Fig. 5 shows a memory with a heating coil according to the invention.

The same reference numerals mean the same details in all the figures.

In a known tube 1 with a circular cross-section according to FIG. 1, when cooler water is flowing past in a store due to convection, zones B are formed with only poor heat transfer from the warm tube to the surrounding cooler water of the store, whereby these zones B are in the lower and upper region of the cross section of the tube 1 . Furthermore, zones A are formed on both sides of the tube 1 , in which there is a good heat transfer between a heating medium flowing in the tube 1 and the cooler water located in a reservoir.

In the example shown in FIG. 2 for an inventive heating coil tube 2 a lens-shaped cross-section is provided, the longer axis 3 is substantially vertical. With such a cross section, it is ensured that zones A with good heat transfer form over almost the entire circumference of the cross section.

Fig. 3 shows a coiled tubing 4 according to the invention, in which the tube 2 is wound in turns 5 with from one end 14 to the other 15 continuously changing diameter GE. The tube 2 , which has a lenticular cross section, is wound around an axis 16 which runs parallel to the longer axis 3 of the cross section of the tube 2 .

In the heating coil 6 according to FIG. 4, turns 7 with a larger radius alternate with turns 8 with a smaller radius.

In both embodiments of heating coils 4 and 6 according to FIGS. 3 and 4, it is ensured that the water to be heated can be heated in several concentric zones, so that the water can rise in concentric areas by convection.

As can be seen from FIG. 5, a memory 9 with a substantially cylindrical shape is provided with an inlet 10 reaching into the lower region thereof and an outlet 11 leading away from the uppermost region thereof.

In this memory 9 , a heating coil 6 according to the invention is arranged, which is provided with two pipe connections 12, 13 and is flowed through by a heating medium originating from a continuous flow heater.

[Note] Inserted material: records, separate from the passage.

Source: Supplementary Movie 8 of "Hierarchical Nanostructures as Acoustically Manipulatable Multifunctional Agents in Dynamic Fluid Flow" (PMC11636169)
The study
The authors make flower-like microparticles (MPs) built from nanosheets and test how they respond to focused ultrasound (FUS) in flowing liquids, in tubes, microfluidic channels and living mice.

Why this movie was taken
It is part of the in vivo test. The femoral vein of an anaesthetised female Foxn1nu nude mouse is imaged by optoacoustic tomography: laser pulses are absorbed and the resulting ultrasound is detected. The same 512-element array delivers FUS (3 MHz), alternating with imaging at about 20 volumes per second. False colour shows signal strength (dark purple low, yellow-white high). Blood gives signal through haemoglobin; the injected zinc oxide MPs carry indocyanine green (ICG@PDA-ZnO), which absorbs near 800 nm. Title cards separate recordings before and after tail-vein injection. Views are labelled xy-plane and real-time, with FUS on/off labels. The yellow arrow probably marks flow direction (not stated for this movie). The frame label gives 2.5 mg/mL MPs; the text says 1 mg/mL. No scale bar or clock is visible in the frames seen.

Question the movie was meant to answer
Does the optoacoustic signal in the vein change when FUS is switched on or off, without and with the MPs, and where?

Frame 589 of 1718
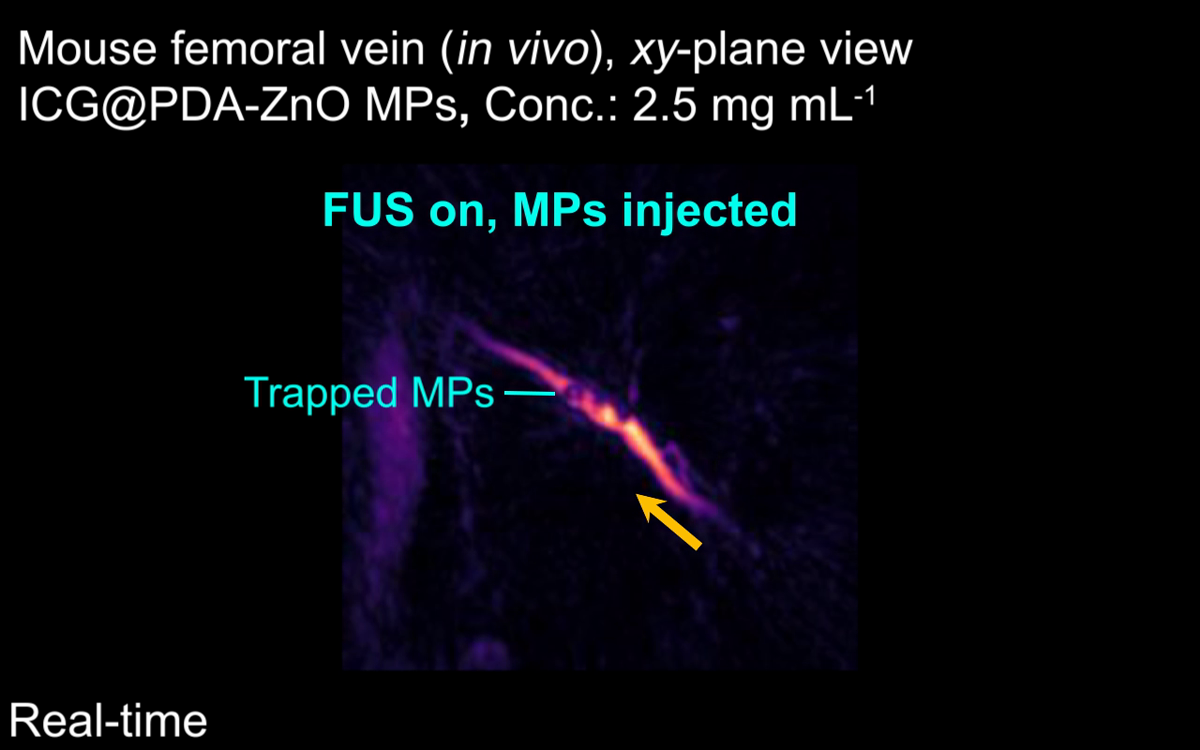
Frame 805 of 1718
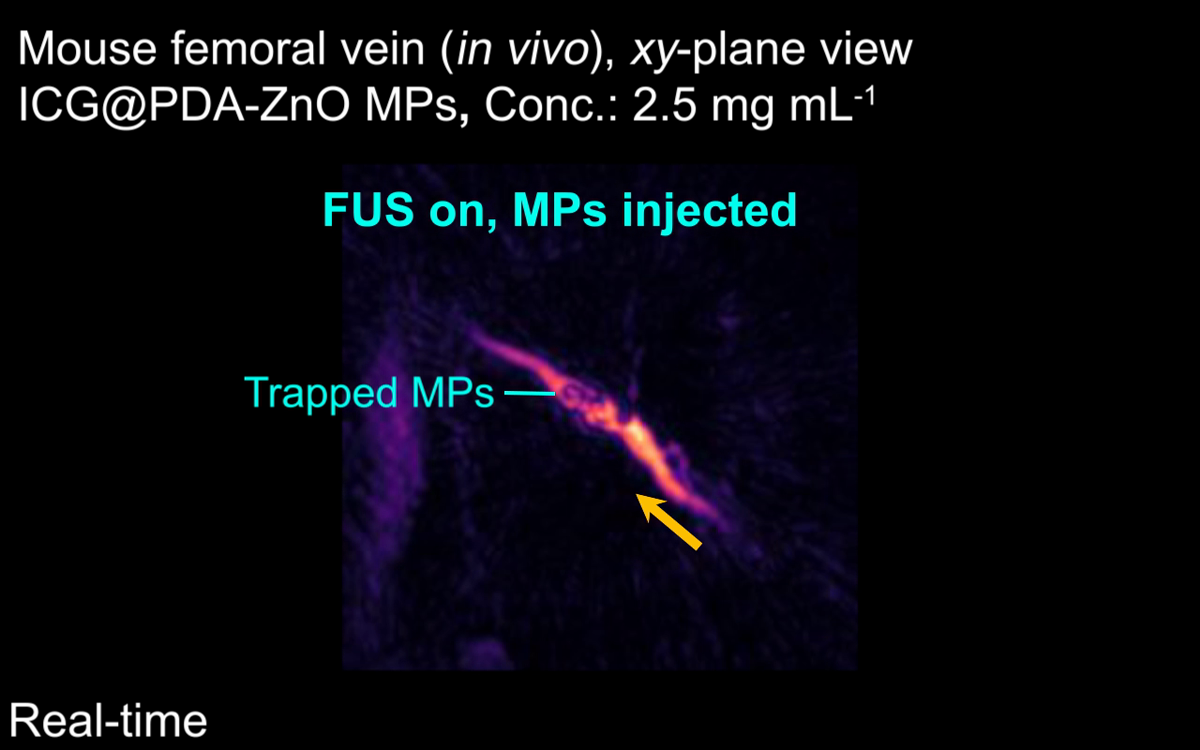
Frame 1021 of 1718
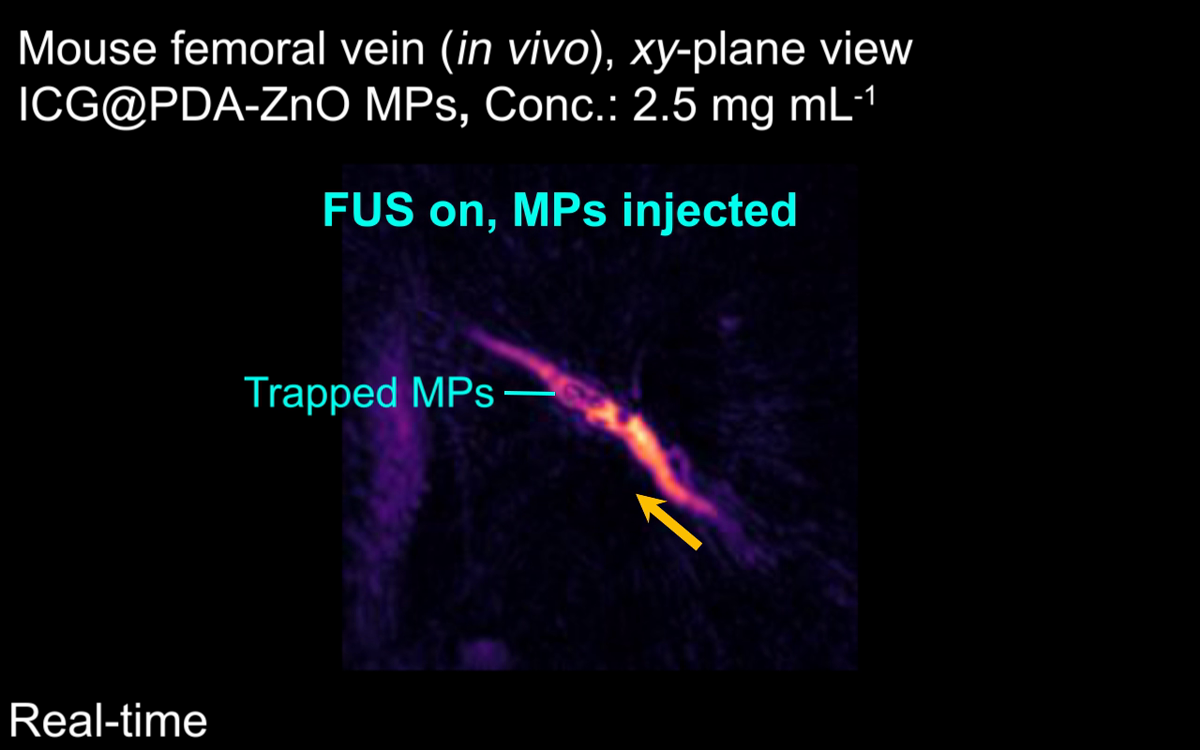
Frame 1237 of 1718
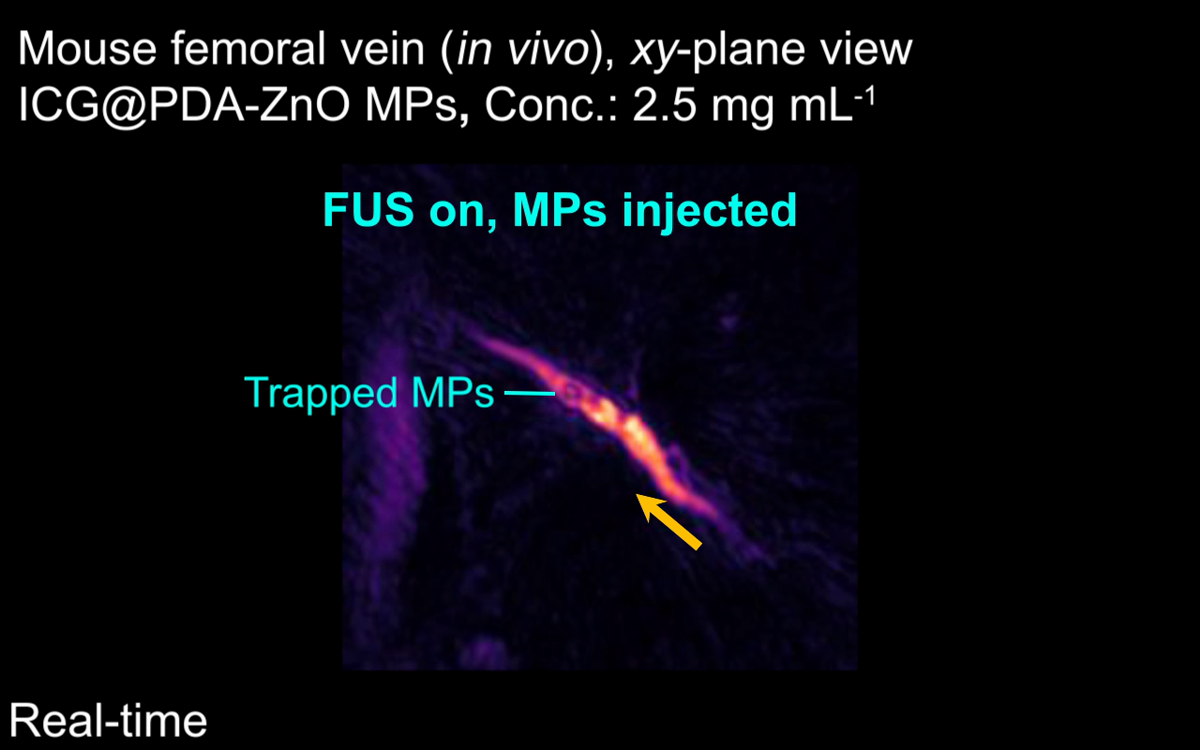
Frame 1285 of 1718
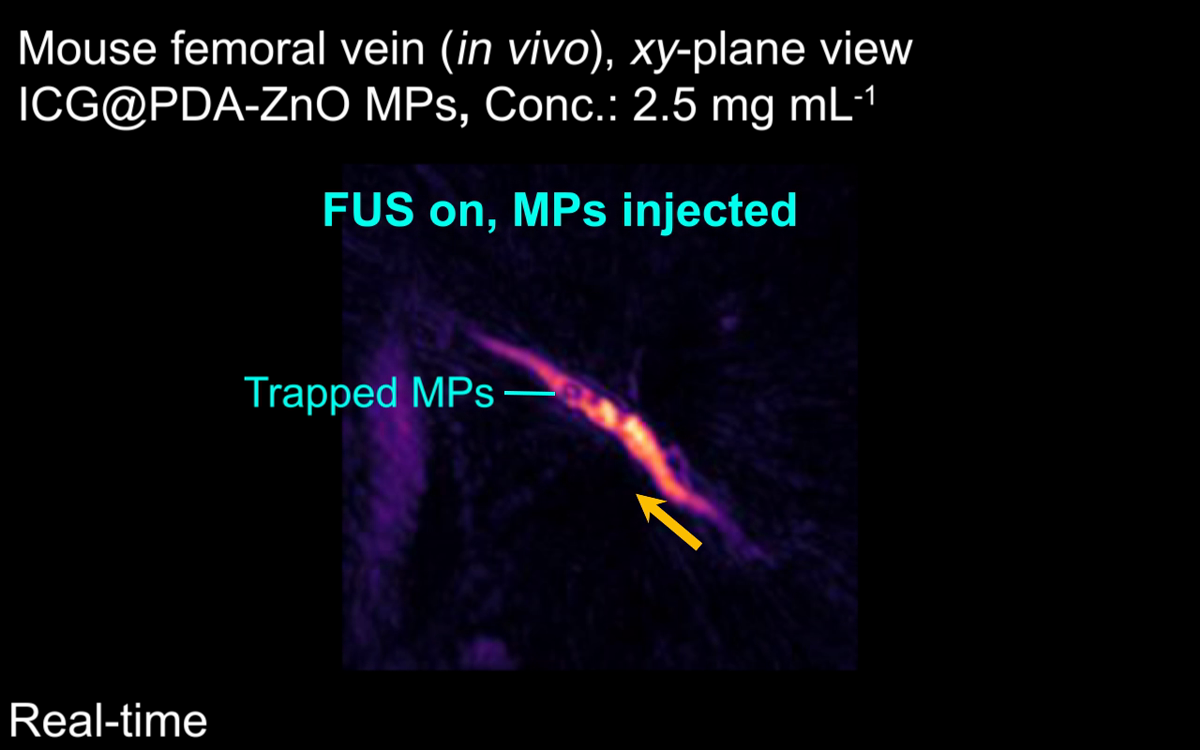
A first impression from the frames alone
The break becomes a dim core with a rim after injection, then passes back through a break before closing. Seen: an open break before the injection label gives way to a stationary dim core with a stronger rim, recognisable by about 616 and largely steady to about 1337. The rim opens on one side, a narrow break returns by about 1445-1471, and the column then fills. Inference: two processes may be superimposed, an ultrasound effect on blood or wall (break) and an added one that supplies the rim, such as particles or dye-rich blood around a region without red cells. The ring disappearing before the break would fit particles being lost first. However, vein signal and width also change around injection, so a wider vein around the same disturbance could produce a rim without particles. The site never outshines its neighbours, which is unexpected for an absorbing cluster unless the detector captures mainly its edges.

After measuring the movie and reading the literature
Dark spot gains a rim as vein widens
In one recording of one mouse, the break that focused ultrasound makes in a leg vein's blood signal becomes a rimmed dark spot while the vein is wide and reopens as it narrows, so the rim labelled as trapped particles may not need particles, which was not tested.

The deciding tests, a vehicle injection or separation of dye from haemoglobin, cannot be run on this movie, so what the rim is made of stays untested. Everything below rests on one sequence in one animal.

Focused ultrasound cuts the blood column in this femoral vein before any particles are given; the authors attribute that to displaced red cells. The change reported by the first reader is real. A closed-minimum measure stays at 0-2 through the open break, climbs to about 29 at frames 1100-1160 and is back at 1.0-1.7 by 1372-1470. An open break of similar length then sits at the same place before the column fills. The core is not strictly stationary: it shifts along the vein while landmarks hold still. By eye, an incomplete hook precedes the injection label, but the measure does not detect it and the label is not an arrival time.

I lean, at about 50%, to a red-cell-poor pocket that a narrow vein cannot pass and a wide vein encircles. Up to 26 px, hole depth follows local width alike on the way up and down (7.8 versus 8.3 at 24-26 px), and the break returns as the focal segment narrows while the upstream vein stays wide. Simulated dark columns switch from break to hole in 3 of 3 sizes. The site is dimmer than its neighbours, whereas 3 of 3 labelled traps in S9 are bright.

Several measurements go against this. Above 26 px the hole is deeper during the fall than the rise. At one equal outer width just upstream, about 27 px, it is 7.7 at one time and 1.0 later. The simulated hole opens at a narrower vein than observed. Three of three dark spheres give no hole under maximum projection (all). The core is also partly refilled in the ring epoch (0.17 to about 0.3 of the upstream peak). Particles therefore keep about 25%. Injection, width and possibly ultrasound state change together: frames 1288-1498 carry no ultrasound label. Frames also look scaled to their own maximum, so absolute brightness is lost.

Fig. 5c already prints the break and the rimmed core and calls the latter a trap. What remains new is small: the association with vein width, the return through a break, and a caution that this recording alone does not show the rim to be particles. It does not touch the bright traps in S7 or S9. No opened movie (0 of 3) repeats the sequence, and none has a single focus in blood.

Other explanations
1. Trapped ICG-loaded particles supply the rim or fill part of the core: 25%. For: a measurable closed ring occurs only from about 640 to 1330, nearly all inside the injection-label epoch; core partly refilled (0.17 to about 0.3); points (a), (b) above. Against: darker than neighbours while S9 traps are bright (3 of 3 labelled foci); hook by eye before the label, though the label is not an arrival time.
2. Band-limited detection, reconstruction or ringing in a wide vessel: 10%. For: concentric rings round a bright spot, Fig. S27a. Against, by eye only: the similarly wide upstream vein has no comparable ring. The measured upstream control is unusable because the side loop is in the box (hole 19-35 at all times).
3. Bubble, wall deformation, clot or heating at the focus: 10%. Not tested. Smooth filling around and after 1500 disfavours a persistent clot.
4. Ultrasound weakened or switched off within the unlabelled 1288-1498 interval, so the late break is a decaying disturbance: 5% as the sole cause. Hole depth already falls by 1200-1285, while FUS is labelled on.

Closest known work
Nearest, opened: PMC11636169 (source). Same: break before and rimmed core after injection, Fig. 5c. Left as new: the association with local width, the return through a break, and the caution that the rim need not be particles.
PMC10658455 (opened as passages): hollow particles trapped at pressure maxima in tubing, incl. pig blood; no in vivo vein ring in the passages seen.
PMC12955934 (opened as passages): related array with hollow particles, mainly heating; no vein ring in the passages seen.
PMC7463700 (abstract opening only): radiation forces separate cells from plasma in a capillary, by standing waves.
PMC8956268 (abstract opening only): microbubble manipulation in zebrafish vessels.
The papers the source cites for red-cell displacement (refs 44, 45) were not identified or opened.

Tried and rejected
- First ring score locked onto the vein edge in narrow epochs; replaced by hole filling.
- Local widening by ultrasound alone before injection: focal FWHM 12.9 to 18.0 by 440-487, but by outer width the focus rose 16.9 to 20.3 and the upstream vein 20.6 to 23.4. Not secure.
- Whole-image drift: rejected. The branch registration moves by up to 8.9 px after 1540; the branch is faint and I do not trust it, but it is a reading against zero motion late in the movie, after the ring has gone.
- Hole depth vs width: Spearman 0.83 with outer width at s118-132, 0.52 with upstream width; frames are autocorrelated, so p values are not used.
- Upstream hole control contaminated by the side loop; S7 hole measurement void, wrong crop.

The water located in the interior 17 of the reservoir 9 is heated by the heating medium flowing through the heating coil 6 , as a result of which the storage water rises by convection in the region of the windings 7 , 8 of the heating coil 6 . Due to the convective flow, the entire contents of the memory 9 are heated.

Claims (4)

1. heating coil ( 4 , 6 ) for an indirectly heated water reservoir ( 9 ), in which the heating coil ( 4 , 6 ) made from a tube ( 2 ) is flowed through by a heating medium and is given by the storage content, characterized in that the tube ( 2 ) has an oval or lenticular cross section, the longer axis ( 3 ) of which runs vertically. 2. A heating coil according to claim 1, characterized in that the diameters of the coils ( 4 , 6 ) of the heating coil ( 4 , 6 ) which are adjacent to one another or follow one another at the height of the turns ( 5 , 7 , 8 ) are different. 3. Heating coil according to claim 1 or 2, characterized in that the diameter of the turns ( 5 ) of the heating coil ( 4 ) from one ( 14 ) to the other end ( 15 ) decreases continuously. 4. Heating coil according to claim 1 or 2, characterized in that turns ( 7 , 8 ) of the heating coil ( 6 ) with a larger and smaller diameter alternate in height.